Reading the column names

When you switch intern=FalseTrue, the column names in hyperpar_sample's DataFrame (or the keys of posterior_sample()'s 'hyperpar' dict) change in a predictable way. The new name tells you which transformation was applied:

User-scale nameInternal-scale nameTransformation
'Precision for ...''Log precision for ...'exp
'Variance for ...''Log variance for ...'exp
'Rho for ...''Rho_intern for ...'tanh (Fisher-z)
'Probability for ...''Logit ...'sigmoid (inverse logit)

Concrete example: an AR1 random effect contributes two hyperparameters. On the user scale they appear as 'Precision for t' and 'Rho for t'; on the internal scale they become 'Log precision for t' and 'Rho_intern for t'. Reading the prefix is how you tell exp apart from tanh in the same model.

Jensen warning when comparing means across scales

For any nonlinear transformation \(f\) (i.e. all four above), the mean does not commute with the transform:

\[\mathbb{E}[f(\theta)] \;\neq\; f(\mathbb{E}[\theta]).\]

For exp (precision / variance), the exact relationship under a Gaussian-approximated internal posterior \(\theta \sim \mathcal{N}(\mu,\sigma^{2})\) is

\[\mathbb{E}[\tau] \;=\; \mathbb{E}[\exp(\theta)] \;=\; \exp\!\left(\mu + \tfrac{\sigma^{2}}{2}\right),\]

so np.exp(s_intern.mean()) is biased low by the \(\sigma^{2}/2\) term and does not equal s_user.mean(). Same shape of pitfall applies to tanh and the sigmoid: applying the transform to the mean is not the mean of the transformed samples.
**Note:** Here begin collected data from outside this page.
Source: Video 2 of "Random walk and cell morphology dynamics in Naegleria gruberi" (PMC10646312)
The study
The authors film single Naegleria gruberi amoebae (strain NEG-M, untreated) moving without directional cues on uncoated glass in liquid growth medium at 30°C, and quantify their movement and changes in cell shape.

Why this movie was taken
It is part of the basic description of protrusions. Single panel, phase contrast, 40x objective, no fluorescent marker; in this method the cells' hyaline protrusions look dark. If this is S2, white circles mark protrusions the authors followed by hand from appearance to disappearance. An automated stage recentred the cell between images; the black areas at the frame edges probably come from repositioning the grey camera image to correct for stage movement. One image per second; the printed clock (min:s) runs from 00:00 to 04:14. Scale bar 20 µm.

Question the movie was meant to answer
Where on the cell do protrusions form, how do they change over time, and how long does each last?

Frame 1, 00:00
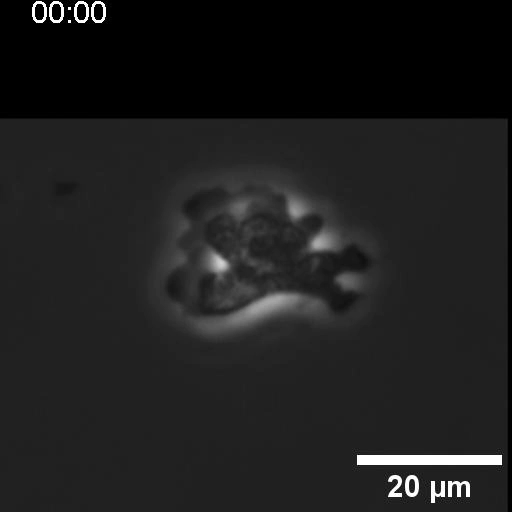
A single *Naegleria gruberi* amoeba crawls by pushing out hyaline protrusions, smooth outgrowths that keep the organelles behind them. Work on *Naegleria* shows that crawling cells lack cytoplasmic microtubules and that their broad, lamellar protrusions depend on Arp2/3-nucleated branched actin; on glass, cells also make rounded, actin-free blebs and can switch between the two (PMC12687775). *Naegleria* actin networks contract, with Myosin 2 bound to the cortex (PMC12139777), so contraction probably helps retract old protrusions and drive cytoplasm forward, while contact with the glass gives traction. With no directional cue, the cell must choose its own sites, so the movie asks where protrusions arise, how they change and how long each survives.

At this moment the cell has several protrusions out at once and no single obvious front. It spans nearly 30 µm, with a granular interior holding the organelles and rounded profiles that could be vacuoles. Smooth, dark lobes with few visible granules line much of one long side and the broad end, separated by clefts. The narrower opposite end forks into two dark arms, which could be competing protrusions or a retracting, still-attached rear. The other long side is smooth and concave, without protrusions, perhaps because its cortex is under tension. Protrusive activity is therefore unevenly distributed around the cell, but one frame cannot show which lobes are growing or which way it is moving.

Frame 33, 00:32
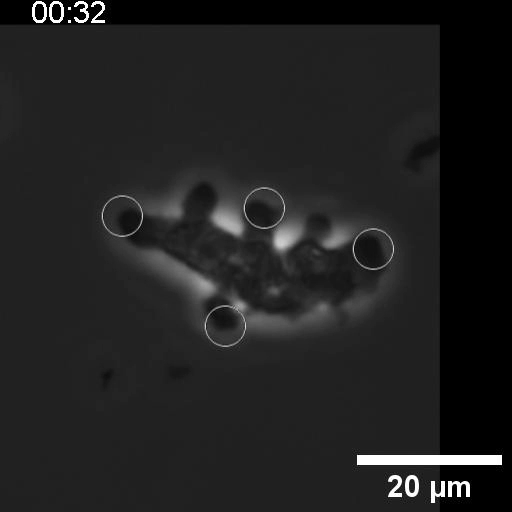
The amoeba advances about one cell length, roughly 30 µm in 32 s judged against debris on the glass, by continually replacing protrusions. It travels mainly toward the side already crowded with lobes at the start, so the smooth concave side trailed. The forked arms shrank to a ragged knob within 11 s, favouring a retracting rear.

Meanwhile, an arm near the broad end lengthened and granular cytoplasm filled it, but later only rough-edged stubs remained in that region, suggesting that it was withdrawn. Filling an arm therefore did not make it a lasting front. Local actin growth or pressure probably starts each lobe, while rear contraction pushes cytoplasm into some; which survive may depend on adhesion and competition.

The circles, present from 00:01, support the S2 match. The first marks a lobe that appears on the crowded side at 00:01, lengthens into an arm as it slides round the flank, and is absorbed by 00:18, a life of about 17 s. Another, circled on the leading side at 00:06, is carried rearward as the body turns and is now the single lobe on the trailing side. The cell stretches to about 36 µm, with dark lobes at both ends and three along the leading side. A protrusion's place on the cell can thus change from front to rear during its own lifetime.

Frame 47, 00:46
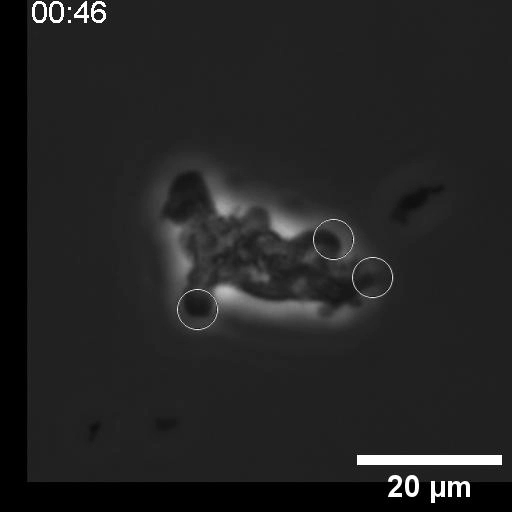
The amoeba keeps the same general heading, advancing about 8 µm in 14 s relative to debris on the glass, but changes which protrusions carry it forward. The lobe on the trailing side goes first, after 00:35, about 30 s after it was first circled. The middle leading lobe loses its dark tip and sinks into a low granular knob; its circle, present since 00:23, ends at 00:45. The leading lobe beside it fills with granular cytoplasm, then renews a dark hyaline cap after 00:41 and broadens into the largest protrusion. Filling can therefore precede regrowth as well as withdrawal, probably when actin assembly restarts at the tip.

One end pseudopod turns toward the rear but keeps its dark tip. The lobe near the opposite end lengthens to nearly 10 µm and bends outward until about 00:40, then shortens to a dark-tipped knob by 00:46, newly circled since 00:41. That end also loses its large hyaline pseudopod, which becomes ragged. The body shortens from about 36 to 28 µm, perhaps through actomyosin contraction.

Pale internal areas become prominent around 00:37–00:41, then fade. They could be vacuoles or locally thinned cytoplasm; phase contrast cannot separate these, so their fading does not establish vacuole discharge.

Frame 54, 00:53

Always transform element-wise first:

# good: applies exp to each sample, then averages
np.exp(s_intern['Log precision for t']).mean()   # ~= s_user['Precision for t'].mean()

# bad:  applies exp to the mean of log-precisions
np.exp(s_intern['Log precision for t'].mean())   # biased low
Jacobian correction: When transforming from internal to user scale, the log-density is adjusted by the log-Jacobian of the transformation to ensure proper probability densities.